I’m just back from a week in Orkney, where the Middle Ages seems like a recent blip in a 5000 year history, so my next account of the International Medieval Congress in Leeds may be particularly disconnected. But I wanted to report (as requested) on the single most thought-provoking session I went to at Leeds: the round table on complexity science and the humanities.

It wasn’t strictly a round table, but instead a couple of presentations. The first was by Serge Galam who calls himself the first ‘social physicist’, but who was doing what I’d call mathematical modelling of opinion dynamics. The examples he was using were from modern elections (and he’s apparently been quite successful in predicting possible outcomes), but he was arguing that such models could also be used for the spread of religious belief.

I’ve always been suspicious of attempts to model human behaviour in this way, because they seem too simplistic, but what dawned on me in this talk was that even with a very basic model, you start getting non-intuitive results. Serge started with a simple yes-no or two party decision, and a framework of two separate mechanisms for opinion forming. One was external, acting directly on an individual (like marketing in elections), the other was internal, arising from the dynamics of interactions between people (referred to as agents here). He was just interested in the internal influences and used external factors to provide an initial parameter: the influence of the advertising produced initial conditions of say 24% of agents for the motion and 76% against. Serge then worked with a model in which there were three kinds of agents: inflexible (who never shift their opinion), floater (who has an opinion but is ready to shift if given more arguments by the other side) and contrarian (who wants to be different to the local or global consensus, regardless of what this is). He used a simplified model of opinion forming in which groups of these agents met at random and used a local majority rule – those agents whose views could change were changed based on the majority within the group. (This may actually be closer to election psychology than more high-minded views that people are independently convinced by the quality of the arguments). The groups were then reshuffled at random and the process repeated until a stable outcome was achieved.

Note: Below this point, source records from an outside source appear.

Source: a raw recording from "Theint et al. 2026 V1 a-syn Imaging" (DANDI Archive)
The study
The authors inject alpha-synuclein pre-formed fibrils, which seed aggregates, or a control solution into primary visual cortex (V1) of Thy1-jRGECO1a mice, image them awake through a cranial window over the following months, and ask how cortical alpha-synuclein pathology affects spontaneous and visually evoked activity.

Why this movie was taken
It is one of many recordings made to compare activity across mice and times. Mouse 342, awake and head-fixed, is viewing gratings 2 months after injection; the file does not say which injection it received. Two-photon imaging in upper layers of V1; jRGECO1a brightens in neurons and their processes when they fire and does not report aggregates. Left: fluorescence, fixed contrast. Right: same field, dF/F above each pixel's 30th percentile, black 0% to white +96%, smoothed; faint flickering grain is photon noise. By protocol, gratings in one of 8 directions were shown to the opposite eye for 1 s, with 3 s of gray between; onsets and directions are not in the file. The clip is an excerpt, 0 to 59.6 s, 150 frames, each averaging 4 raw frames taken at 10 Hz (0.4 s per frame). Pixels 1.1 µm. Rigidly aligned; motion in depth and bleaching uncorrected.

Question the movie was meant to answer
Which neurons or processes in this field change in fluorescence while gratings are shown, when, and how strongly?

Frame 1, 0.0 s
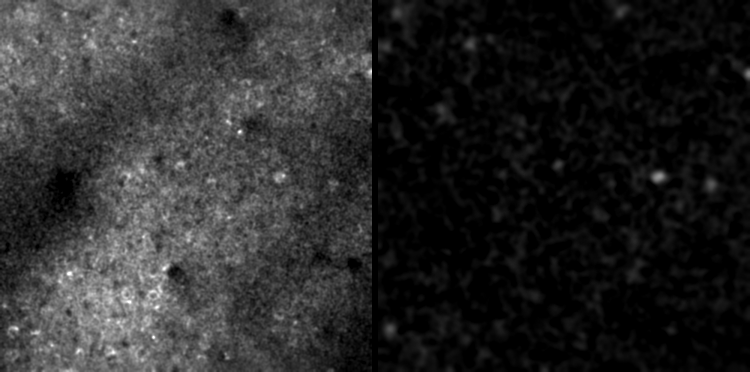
The system is a patch of upper-layer primary visual cortex in an awake mouse, where excitatory neurons, mainly pyramidal cells under the Thy1 promoter, carry jRGECO1a. When such a cell fires, calcium enters through voltage-gated channels, binds the sensor and brightens it; the signal then outlasts the spikes by some hundreds of milliseconds, so each frame reports recent firing. In mouse V1 generally, many of these cells prefer particular grating directions, so each stimulus should recruit only a subset. The experiment asks whether alpha-synuclein pathology alters that recruitment or the spontaneous firing around it; this mouse's injection is not known.

The fluorescence view shows small ring-shaped somata, clearest in the lower left, where sensor fills cytoplasm around a dimmer nucleus, set in a haze of dendrites and axons. The dark diagonal band and round gaps are probably blood vessels and their shadows.

Activity is sparse now. One compact, soma-sized source right of centre stands well above its own baseline, perhaps by half or more, while a few others, including one at the right edge, are weakly raised. The neuropil is near baseline, so there is no broad network event. With onsets unknown, this firing could be visually driven or spontaneous.

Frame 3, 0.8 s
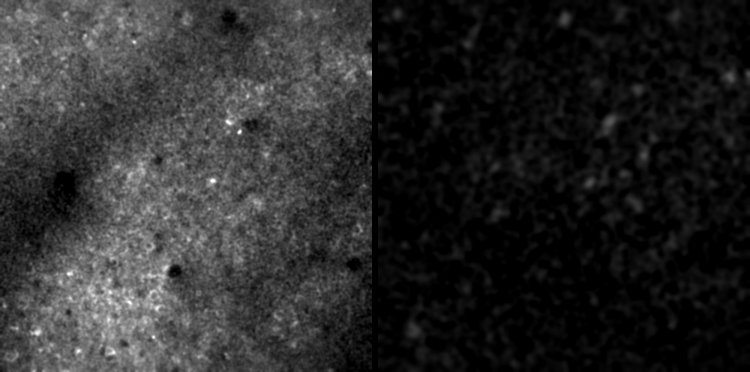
The network falls quieter still, and the brief firing seen at the start is already over. The soma-sized source right of centre has lost about two thirds of its extra fluorescence by 0.4 s and nearly all by 0.8 s. That pace is ordinary for this sensor: in Thy1-jRGECO1a mice its half-decay after a visual response is only about 0.11 to 0.18 s [PMC6181368], so most of the signal from a short burst of spikes is gone within one of these 0.4 s frames. The cell body also disappears from the fluorescence view because this neuron is barely brighter than the surrounding neuropil unless calcium is bound to its sensor.

The small constant puncta and the vessel gaps stay in place, and the puncta keep their contrast, so the tissue has not moved enough to swap one set of cells for another; a slight shift in depth cannot be excluded. The faint rises now scattered across the upper right and centre, together with a compact soma in the centre that gains contrast, are probably weak firing. No strong, coordinated visual response is evident.

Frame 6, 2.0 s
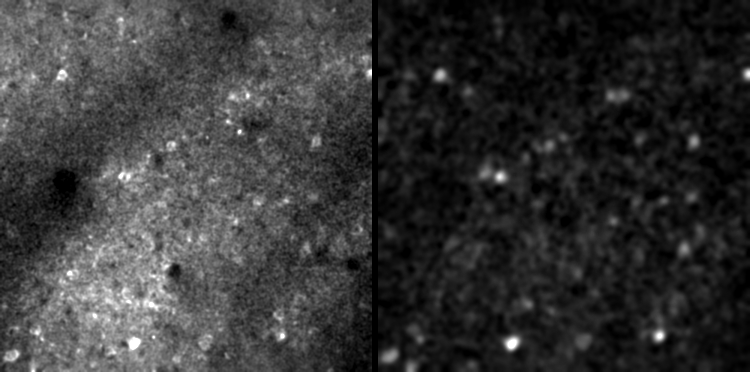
The network fires its first shared volley. Between 0.8 and 1.2 s the neuropil and separate somata rise together, and by 1.6 s fluorescence is about 7 to 15% up in every part of the field, so many local axons and dendrites are active at once. jRGECO1a brightens in a soma beyond the dark band at upper left, one right of centre, one at the right and one in the lower left corner; all but the upper-left one, strong from the outset, gain further by 1.6 s, the strongest nearing the +96% ceiling.

A second set follows. By 2.0 s the right-of-centre cell has fallen close to baseline and the corner cell has halved, while a bottom-centre soma jumps from baseline to near the ceiling within one frame, the lower-right soma that began at 1.6 s peaks, and a pair beside the large vessel gap at left joins. The upper-left cell stays raised for all three frames.

A shared onset with cell-specific timing fits synaptic drive from a grating recruiting direction-tuned neurons at different phases of its drift, but a spontaneous or arousal-linked volley would look similar. The fast switching matches the sensor's quick decay.

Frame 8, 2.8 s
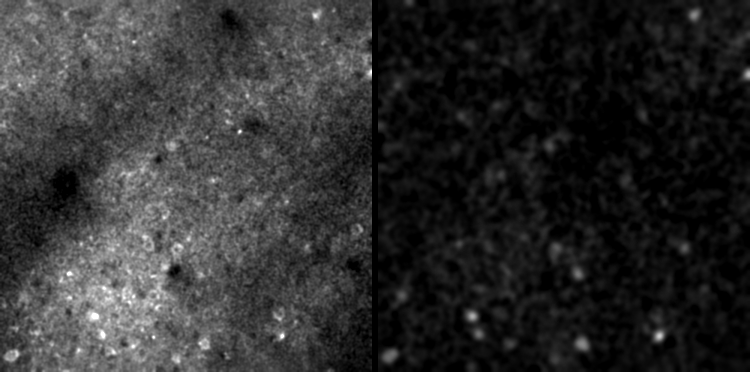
The volley of activity is subsiding as a smaller, different set of neurons brightens. The upper-left soma and the pair beside the vessel gap dim at 2.4 s and are near baseline by 2.8 s, which fits calcium being cleared and leaving jRGECO1a after spiking stops. The neuropil haze falls by more than half at 2.4 s, so the local dendrites and axons quieten along with the somata. Meanwhile two neighbouring cells in the lower left, a ring-shaped soma near bottom centre and one at upper right rise over both frames, none reaching the earlier peaks.

The somata that drop out of the fluorescence view are those whose sensor has just lost its calcium, and the newly visible rings are those now firing; the vessel gaps and constant puncta do not shift with them. The lower-right and corner cells dip at 2.4 s and then partly recover, probably from renewed spiking, and the right-edge source stays raised throughout. These late, unsynchronised cells look more like ongoing or delayed firing than part of the shared volley.

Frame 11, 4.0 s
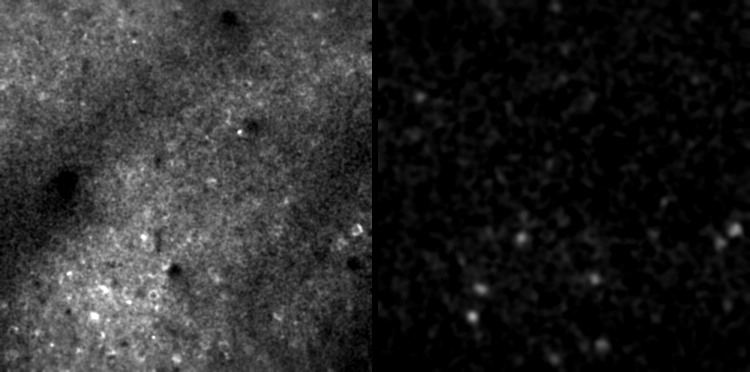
Active neurons keep turning over, with no shared onset across the field. The clearest case is a ring-shaped soma just left of the lower vessel gap: it rises to roughly +60% at 3.2 s, falls to about +40% at 3.6 s and is near baseline by 4.0 s, while its ring stays faintly visible. A fast rise and graded decay fit a brief burst of spikes followed by calcium leaving jRGECO1a.

Near the right edge, a ring-shaped soma present throughout brightens most at 4.0 s beside a dimmer neighbour, good evidence of new firing. The two neighbouring lower-left cells trade brightness from frame to frame, which suggests separate firing. The corner and lower-right cells drop at 3.2 s and the long-raised right-edge source at 3.6 s, each within one frame, as expected of a sensor that clears in a few tenths of a second.

Neuropil, slightly raised at 3.2 to 3.6 s, is low again, so these scattered cells are firing without a broad visual response.

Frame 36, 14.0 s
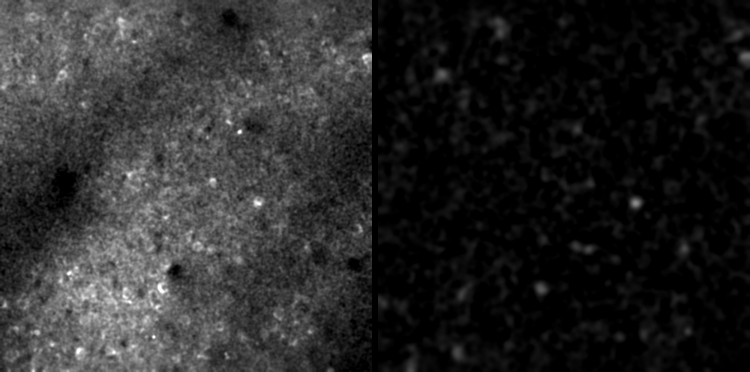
The network settles into a rhythm: neurons and neuropil rise together at about 5.2, 9.2 to 9.6 and 13.2 to 13.6 s and fall back within about a second. Counting the volley at 1.2 s, four shared onsets lie 4 s apart, which is the trial period, so gratings probably drive them.

Each volley recruits a different mixture of cells. At 5.2 s the right-edge ring, a lower-left soma, the right-of-centre soma, the lower-right soma and the corner cell reach about 60 to 75%. At 9.6 s the upper-left soma leads at about +86%, with a lower-left ring, the lower-right soma and the cell beside the large left vessel gap. At 13.2 s the right-of-centre soma reaches about +80% with a ring above and right of the lower vessel gap and a lower-left pair; a cell left of that gap peaks at 13.6 s, and nearly all are lower by 14.0 s. Such changing membership is what direction-tuned neurons would give if direction changed between trials.

Other cells ignore the rhythm. A left-edge soma peaks at 11.2 s, a cell at the right edge flickers at 8.0, 10.4 and 12.0 s, and the right-edge ring is raised again from 12.4 to 13.2 s, probably spontaneous firing.

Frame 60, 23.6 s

If you had only floating agents, the outcome was fairly predictable: the initial majority always win over everyone. But the moment you added either contrarians or the inflexible, you got more interesting patterns. With a few contrarians (up to about 10%) you got a stable situation with a majority and a minority view. If you have more contrarians (more than about 17%), you end up with views splitting 50-50, even if one side started with a strong majority. Serge was arguing that contrarians were more common in the modern world (which seems intuitively plausible, though very hard to demonstrate), and that this posed a real problem for democracies, where you’ll increasingly get very close elections.

If instead of contrarians, you have inflexible agents, the dynamics are even more alarming, in some ways. If you only have inflexible people on one side, if there are more than 17% of them, their side will always win, whatever the initial conditions. (I thought of the 27% thinking George W Bush was doing a good job as president and winced). Of course, in practice there are inflexible people on both sides of most arguments, but the side with more inflexible people is definitely at an advantage, and can gain a large majority from a relatively unfavourable position.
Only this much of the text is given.